Durrants Managing Director Dominic Parravani assesses the Chancellor of the Exchequer’s stamp duty changes – designed to stimulate the property market.
With post-Covid demand for property at a welcome high level, one thing was needed to help create what could be the most active market since the great recession: greater affordability.
Now the Chancellor has gone a long way to help through his mini-budget. From 8th July 2020 until 31st March 2021 there will be a temporary stamp duty holiday on the first £500,000 of all property sales in England and Northern Ireland. This does not affect Scotland and Wales, which have their own property transaction tax regimes.
Under Sunak’s change buyers of second homes and buy-to-let properties will also benefit, but will still have to pay the existing 3% extra duty due on the entire price.
During this tax holiday, the average stamp duty bill will fall by £4,500, and almost nine out of ten people buying a main home this year will pay no stamp duty at all. Anyone buying a home for around £475,000 will save almost £14,000 in tax.
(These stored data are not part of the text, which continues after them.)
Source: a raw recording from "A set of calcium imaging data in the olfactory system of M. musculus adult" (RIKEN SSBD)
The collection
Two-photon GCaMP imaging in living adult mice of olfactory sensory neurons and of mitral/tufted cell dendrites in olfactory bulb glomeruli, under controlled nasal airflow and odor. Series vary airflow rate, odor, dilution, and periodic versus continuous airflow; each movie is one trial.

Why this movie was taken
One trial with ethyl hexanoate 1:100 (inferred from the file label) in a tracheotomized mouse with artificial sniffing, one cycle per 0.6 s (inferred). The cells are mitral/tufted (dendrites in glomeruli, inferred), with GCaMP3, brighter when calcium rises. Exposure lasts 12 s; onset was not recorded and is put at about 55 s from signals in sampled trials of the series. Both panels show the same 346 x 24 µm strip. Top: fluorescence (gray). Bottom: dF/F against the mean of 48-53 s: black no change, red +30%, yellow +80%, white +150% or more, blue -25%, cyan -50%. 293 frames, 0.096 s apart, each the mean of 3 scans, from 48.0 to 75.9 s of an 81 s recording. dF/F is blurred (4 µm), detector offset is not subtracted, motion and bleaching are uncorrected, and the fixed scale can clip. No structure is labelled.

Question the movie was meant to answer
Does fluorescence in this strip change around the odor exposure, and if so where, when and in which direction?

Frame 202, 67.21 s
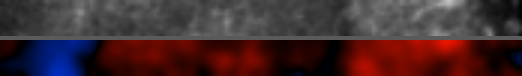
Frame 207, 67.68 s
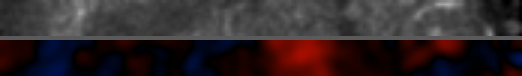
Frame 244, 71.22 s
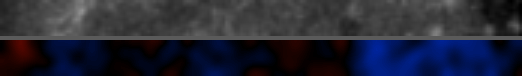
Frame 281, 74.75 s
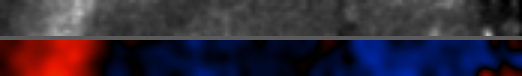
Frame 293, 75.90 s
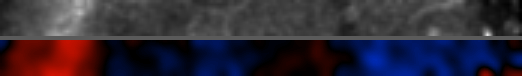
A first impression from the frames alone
Delayed sniff-locked excitation returns at a new phase, nearly opposite to the clean-air rhythm. Seen: before odor the band is high near 51.54 and 55.07 s and low near 48.76, 51.15 and 53.54 s. After odor it is low near 71.22, 74.94 and 75.52 s and high near 73.42 s. Folded on 0.6 s, the late lows fall close to where the clean-air highs were. The late crests fall at about 0.15-0.2 s of the fold, closer to the second territory's odor-driven crests (about 0.25-0.3 s) than to the band's own clean-air crests (about 0.45 s). Bursts grow to about 35%, some three times the clean-air size. Inference: the late drive may be a different input from clean-air airflow drive, for example residual odor sensed by sensitive receptor neurons once adaptation or block has lifted. A phase change from altered inhibition is also possible. Slow drift of the sniff period is the main trivial explanation, but the tissue before the second territory keeps nearly the same phase from 51.54 to 69.50 s, which argues against it. The notes say the other two trials repeat the phase change but not the strongly raised mean.

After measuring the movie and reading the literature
One glomerulus keeps reversed sniff rhythm after odor
After a 12 s odor pulse, one strongly driven patch of a mouse olfactory bulb pulsed at nearly the opposite moment of the artificial sniff in three of three trials, and about 8 s later it had only partly drifted back, while the three neighbouring areas measured kept their timing; the cause is untested.

What could not be tested comes first: there is no blank-air trial, airflow log, odor sensor or recording of receptor axons or inhibitory cells, so the cause stays open. The evidence is one glomerular territory, one odor and three trials of one field.

In tracheotomized mice with air drawn rhythmically through the nose, mitral/tufted dendrites pulse with the sniff even without odor. The first reader suggested that one territory changes its moment in the cycle after odor, and this is real. In clean air the band crests 0.106 s after the reference moment (the right territory's odor-driven crest). At 68.4-71.4 s, after odor, it crests at -0.18 s, nearly half a cycle away; at 71.4-75.6 s it is at -0.13 s. Trials 16 and 17 give nearly the same values. The crest is more than a quarter cycle away in 36 of 36 post-odor cycles across three trials. Column blocks inside the patch are reversed in 12 of 12 block-trials, and 0 of 48 outside it. Neighbours in the same frames stay within about 0.035 s of their clean-air phase, so neither the sniff clock, frame averaging nor gamma can be responsible.

Three parts of the original description change. The shift is already present during odor, in 11 of 12 cycles at 57.6-60 s, then weak and in trial 17 close to noise. The rhythm is smaller than in clean air (0.6-0.8 times); the raised mean occurs in one of three trials. And the phase keeps sliding later (period 0.607-0.614 s).

Mechanism is undecided. The near-exact inversion in a suppressed territory suggests weakened excitation exposing sniff-locked inhibition (about 35%). A further test went against it: the imaged neighbours are weaker late, and band amplitude follows the band's own mean (r 0.68-0.97), not consistently its neighbours. That favours a returning excitatory drive, such as residual odor (about 30%), but those crests come too early for weak odor, and the other strongly driven territory shows no after-excitation. A fixed-phase mixture of the old and in-odor rhythms fails in all three trials. Receptor latency changes or an ester breakdown product remain open.

The likely source, Iwata et al. 2017, could not be opened. PMC12506969 says it reports odor-caused phase shifts of this rhythm. What is left as possibly new is a reversal that outlasts odor and drifts back; ten searches of open papers are limited evidence that nobody has printed it. Blank-air trials, an odor sensor at the nostril, receptor-axon imaging and longer recordings would decide.

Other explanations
1. Residual odor driving sensitive receptor neurons (first reader's idea), about 30%. For: amplitude rises with the band's mean in 3 of 3 trials; raised mean in trial 20; crest drifts later as if concentration were falling. Against: crests at -0.18 to -0.12 s come only about 0-0.09 s after the first-sniff threshold crossing to full-strength odor (-0.214 / -0.175 / -0.184 s) and before T2's odor-driven crest at 0 s, whereas weaker odor should act later; T2, also strongly driven, shows no after-excitation (mean about -0.2). No odor measurement exists.

2. Latency change in adapted receptor neurons, or a nasal breakdown product of the ester (PMC13684750, preprint, reports delayed out-of-phase ester responses), about 25%. For: gradual rotation, recovery with rising mean. Against: the preprint finds metabolite drive weakly breath-modulated. Untested.

3. Mixture of returning clean-air rhythm and in-odor rhythm with fixed phases, about 5%. Against: they lie 144-161 deg apart and the late vector (218-223 deg) falls outside their sector, needing negative weights in 3 of 3 trials.

4. Sniff-clock slip, frame-timing error, motion or focus, under 3%. Against: B1, B2 and T2 keep phase in the same frames.

5. Indicator kinetics alone, under 2%. A first-order lag cannot move a fixed rhythm by more than a quarter cycle (established knowledge).

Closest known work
Nearest opened: PMC12506969 (passages opened), for its summary of Iwata et al. 2017 (no PMC copy found, not opened; also cited in PMC7378796, opened). Same: odor shifts the phase of airflow-driven mitral/tufted rhythm. Left as new: a near-inversion in one glomerulus that outlasts odor by about 8 s and drifts back, not mentioned in either summary.
- PMC13684750 (preprint, passages opened). Same: sniff-locked waveforms of mitral/tufted glomeruli can be out of phase, for an ester against its acid. Differs: compares odorants during stimulation, not clean air before and after.
- PMC4585128 (opened). Same: lasting effect of prolonged odor, attributed to receptor neurons, recovering over minutes. Differs: response size, not sniff phase.
- PMC4672005 (passages opened). Same: adaptation changes mitral/tufted temporal profiles. Differs: spike timing within sniffs during odor.
- PMC3610170 (passages opened). Apparent offset responses from sniff bursts in awake mice; here sniffing is artificial.
- PMC3027679, PMC8474650, PMC6397952, passages opened: no post-odor phase shift seen in what was read.

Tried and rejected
- Sniff-period drift or clock slip: rejected with internal reference territories.
- Motion: registration shifts too small, and modulation nearly flat within the band.
- Splicing, repeats and saturation: none found.
- Gamma inversion as a cause: phases unchanged without it.
- Enlarged bursts: not supported; amplitude is 0.6-0.8 times clean air.
- Fixed-phase two-component mixture: rejected by vector decomposition in all three trials.
- Neighbour strength as the source of the inverted rhythm: the test came out against it, lowering the inhibition account from 45% to 35%.
- Waveform skew to separate bursts from dips: uninformative.
- The poor pre-odor sine fit in trial 17 came from odor onset at about 54.9 s falling inside the window; ending it at 54.6 s removes it.
- The earliest odor seconds (55.3-57 s) were too steep for a reliable band phase.

We in the property industry have long called for the government to overhaul a tax that has become a serious hindrance to buyers. Although seen as unfair by many, the government’s annual return from stamp duty is around £12bn – roughly equivalent to 2% of the Treasury’s total tax income. However even the Prime Minister has said in the past that he wanted to scrap stamp duty up to £500,000 and reduce the top rate – on homes costing more than £1.5 million – from 12% to 7%.
With the Halifax announcing, unsurprisingly, that house prices have fallen during the four months of lockdown, the new stamp duty level and the increased desire by many to make a lifestyle change mean this is the best time for years to buy a property. As any farmer will tell you, make hay while the sun shines.